Sunday, August 23, 2009

In the Beginning...


Only five months have passed since Robby was diagnosed with systemic onset JRA, yet sometimes it feels like we've been dealing with this disease for years now. At some point I will have to go back and recap all the events that led us here, but for now I want to focus on where we are today.

When he was diagnosed in March, Robby didn't seem to have any joint specific symptoms outside of having general aches when the fever and rash were active along with some stiffness in his hips at these times. We started treatment with Naproxen (4.2 ml twice a day). In June Dr. H mentioned concern with his knees being "puffy" but it's been hard to tell if this was due to arthritis involvement or just "baby chub." We finally decided to do an ultrasound on both knees which took place on August 10th.

All of the technicians, doctors, and nurses I've worked with at Nationwide Children's Hospital have been a wonderful godsend and this ultrasound technician was no exception. Robby cried upon entering the room--I suspect he thought he was there for labs--but some reassurance, a chance to check out the u/s wand, and a Blue's Clues video soon set him at ease. I wish I could say the same about myself. Even with my lack of education in this area, I could tell from the u/s pictures on the screen there were sizable pockets of fluid on both knees. The arthritis was active in both joints. I had no idea what it would mean for us in terms of treatment, but I knew this was not a positive direction.

Dr. H. called at 9:30 p.m. the next night to confirm what I suspected--both knees were actively involved and we needed to step up treatment. I was offered a choice between a combination of prednisone and weekly methotrexate injections or daily injections of kineret. I was devastated at the idea of having to give such a young child these powerful medications. I asked her for some time to think it over and promised to call the office the next day. I spent the rest of the evening pouring over whatever information I could find online about side effects, success rates, and patient testimonies. I was really fearful of the methotrexate and prednisone side effects, so I called the next day and asked that Robby be started on kineret.

On August 14th we set off for a week's vacation in Nags Head, NC. It was so nice to get away even though I spent more time that week than I care to admit to worrying about starting the injections when we returned home. There were a couple of evenings throughout the week when Robby would feel warm and I would find his temperature was around 100. A dose of Tylenol seemed to take care of things and overall he seemed to be in good spirits. He really enjoyed the sand and the ocean and it was nice to see him playing so much and having a good time. We started the trip home on Friday August 21st which marked the beginning of the decline Robby is currently in.

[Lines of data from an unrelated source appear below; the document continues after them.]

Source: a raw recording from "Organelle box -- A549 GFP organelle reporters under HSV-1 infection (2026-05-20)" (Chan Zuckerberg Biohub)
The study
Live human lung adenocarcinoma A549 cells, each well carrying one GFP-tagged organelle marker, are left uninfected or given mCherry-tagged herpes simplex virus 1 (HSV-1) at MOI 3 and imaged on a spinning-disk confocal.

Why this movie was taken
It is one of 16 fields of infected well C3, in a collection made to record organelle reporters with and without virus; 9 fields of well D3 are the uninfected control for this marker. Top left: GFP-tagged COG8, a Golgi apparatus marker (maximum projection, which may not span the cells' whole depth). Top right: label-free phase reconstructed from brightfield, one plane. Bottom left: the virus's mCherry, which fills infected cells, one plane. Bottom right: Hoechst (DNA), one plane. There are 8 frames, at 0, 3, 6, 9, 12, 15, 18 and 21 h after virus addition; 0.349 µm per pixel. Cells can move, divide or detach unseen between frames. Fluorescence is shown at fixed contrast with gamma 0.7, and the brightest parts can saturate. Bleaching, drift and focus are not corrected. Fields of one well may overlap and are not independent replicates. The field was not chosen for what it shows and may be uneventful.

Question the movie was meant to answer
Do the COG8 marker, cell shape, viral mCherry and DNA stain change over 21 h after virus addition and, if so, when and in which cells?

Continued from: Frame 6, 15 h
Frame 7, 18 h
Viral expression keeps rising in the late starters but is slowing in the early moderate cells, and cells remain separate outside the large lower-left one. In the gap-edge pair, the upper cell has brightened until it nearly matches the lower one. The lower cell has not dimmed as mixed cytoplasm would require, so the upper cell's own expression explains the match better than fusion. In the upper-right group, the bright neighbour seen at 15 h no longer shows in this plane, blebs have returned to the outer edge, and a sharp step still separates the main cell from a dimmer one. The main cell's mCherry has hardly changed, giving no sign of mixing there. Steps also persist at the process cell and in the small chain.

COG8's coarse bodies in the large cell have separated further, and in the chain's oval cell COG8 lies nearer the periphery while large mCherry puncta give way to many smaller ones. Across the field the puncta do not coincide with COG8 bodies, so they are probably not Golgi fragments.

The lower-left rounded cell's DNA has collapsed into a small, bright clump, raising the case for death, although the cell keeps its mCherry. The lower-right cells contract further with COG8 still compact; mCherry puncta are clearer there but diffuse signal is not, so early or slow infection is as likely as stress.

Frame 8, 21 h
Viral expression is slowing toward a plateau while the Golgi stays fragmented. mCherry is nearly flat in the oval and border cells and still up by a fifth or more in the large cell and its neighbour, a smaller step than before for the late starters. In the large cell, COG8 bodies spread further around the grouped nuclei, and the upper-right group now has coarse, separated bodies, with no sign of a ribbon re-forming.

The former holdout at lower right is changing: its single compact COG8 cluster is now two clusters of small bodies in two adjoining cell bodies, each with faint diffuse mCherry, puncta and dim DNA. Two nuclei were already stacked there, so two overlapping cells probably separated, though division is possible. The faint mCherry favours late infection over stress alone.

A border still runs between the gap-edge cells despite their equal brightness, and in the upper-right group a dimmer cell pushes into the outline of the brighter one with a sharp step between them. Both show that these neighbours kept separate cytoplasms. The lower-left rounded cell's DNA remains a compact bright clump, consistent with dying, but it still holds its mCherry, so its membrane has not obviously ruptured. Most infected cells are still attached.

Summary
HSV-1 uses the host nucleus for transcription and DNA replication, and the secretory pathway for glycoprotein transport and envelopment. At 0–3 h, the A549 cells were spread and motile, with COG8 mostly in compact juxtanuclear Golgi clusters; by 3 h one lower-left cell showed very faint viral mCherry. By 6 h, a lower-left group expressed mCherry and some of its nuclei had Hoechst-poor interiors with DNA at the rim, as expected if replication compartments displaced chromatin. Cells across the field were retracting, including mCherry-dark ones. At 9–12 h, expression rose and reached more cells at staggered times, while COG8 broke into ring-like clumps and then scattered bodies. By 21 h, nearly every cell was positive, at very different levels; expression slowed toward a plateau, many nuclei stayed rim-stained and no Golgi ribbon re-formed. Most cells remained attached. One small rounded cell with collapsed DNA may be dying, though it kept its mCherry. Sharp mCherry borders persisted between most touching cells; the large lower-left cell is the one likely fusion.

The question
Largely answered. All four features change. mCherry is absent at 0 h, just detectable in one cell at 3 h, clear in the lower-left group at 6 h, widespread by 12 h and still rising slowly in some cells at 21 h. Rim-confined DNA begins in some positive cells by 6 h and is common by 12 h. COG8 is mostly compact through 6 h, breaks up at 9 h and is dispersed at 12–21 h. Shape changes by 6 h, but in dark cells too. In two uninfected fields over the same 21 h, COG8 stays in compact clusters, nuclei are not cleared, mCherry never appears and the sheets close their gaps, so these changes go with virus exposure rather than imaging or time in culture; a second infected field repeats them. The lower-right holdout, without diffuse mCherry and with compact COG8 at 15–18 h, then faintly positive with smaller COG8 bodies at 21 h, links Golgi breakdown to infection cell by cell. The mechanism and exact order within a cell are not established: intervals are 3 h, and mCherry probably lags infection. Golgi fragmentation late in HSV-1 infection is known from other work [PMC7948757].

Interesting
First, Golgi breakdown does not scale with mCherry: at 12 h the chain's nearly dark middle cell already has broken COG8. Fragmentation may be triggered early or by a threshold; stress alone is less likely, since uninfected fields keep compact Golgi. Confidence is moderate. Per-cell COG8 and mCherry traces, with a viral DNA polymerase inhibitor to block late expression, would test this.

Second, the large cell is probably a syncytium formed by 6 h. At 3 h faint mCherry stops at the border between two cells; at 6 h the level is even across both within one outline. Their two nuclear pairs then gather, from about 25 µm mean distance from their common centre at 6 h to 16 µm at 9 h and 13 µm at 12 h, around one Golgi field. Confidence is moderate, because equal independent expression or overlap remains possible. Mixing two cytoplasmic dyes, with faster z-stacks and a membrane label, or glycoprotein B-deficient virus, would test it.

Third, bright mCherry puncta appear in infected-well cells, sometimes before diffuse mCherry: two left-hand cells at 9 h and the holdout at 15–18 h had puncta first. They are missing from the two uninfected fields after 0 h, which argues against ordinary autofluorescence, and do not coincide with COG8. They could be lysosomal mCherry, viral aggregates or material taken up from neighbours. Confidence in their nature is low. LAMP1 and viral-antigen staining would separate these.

We broke the car ride up over two days for both trips to try to minimize the amount of continuous sitting in the car seat. Just before stopping for the evening Friday night, Robby was very whiny in the car seat with a lot of squirming and complaining that his "butt hurt" (meaning his hips). He seemed to perk up a bit in the hotel room and enjoyed sitting on the big beds and watching television. Throughout the night though I woke up to him whimpering or crying. A couple of times he actually woke up crying for me and I had to pat him and sit with him to get him back to sleep. I wasn't sure if he was in pain or if it was just a matter of sleeping in a strange place. The next morning he seemed to be okay except for being very clingy and some whining.

During the second day's car ride, he became uncomfortable much more quickly. We made some extra stops to let him out of the car seat and I noticed he was reluctant to walk much at all and wanted carried most of the time. By the time we made it home, he was noticeably limping and seemed very uncomfortable/moody and clingy. He did not want to walk much at all and his knees were looking larger and felt warm to the touch. I decided to try the heating pad and it seemed to calm him and provide some relief. During the night I heard more whimpering and crying from him even though he was sleeping in his own familiar bed. I was beginning to believe he was experiencing enough pain during the night that it was disturbing his sleep.

This morning when he woke up I got him out of bed and had him stand up on the floor. He took about two wobbly steps and burst into tears with his arms up for me to carry him. This went on for the first couple of hours of the day and he remained somewhat reluctant to walk unless he was really distracted with playing. We went through a similar cycle after his nap and again in the evening. He finally asked for the heating pad which really surprised me. Perhaps it does help relieve the worst of the pain? At bedtime he tried to lay down in his usual position on his stomach with his head to the side and each time he did he would cry and pick it back up telling me his head hurt. I took his temperature and it was 101 so I gave him some Tylenol and had him try laying on his back. That seemed more comfortable and he was able to fall asleep.

I am at a loss at this point. He seems to be declining rapidly with more and more pain as each day passes. To add to my worry--I received a call on Friday from the pharmacy company advising they need prior authorization for the kineret. They sent forms to Dr. H's office. I have no idea what this means. She warned me that the insurance company might not want to cover the kineret because it wasn't FDA approved for children yet and he hadn't failed at least one second line therapy (like mtx). I have to call the office tomorrow morning to talk over options as I'm not comfortable letting him go on like this while they sort out the red tape. He needs some relief as quickly as possible. I can't stand seeing him in pain like this and it scares me when I let myself wonder how much of this damage might be permanent.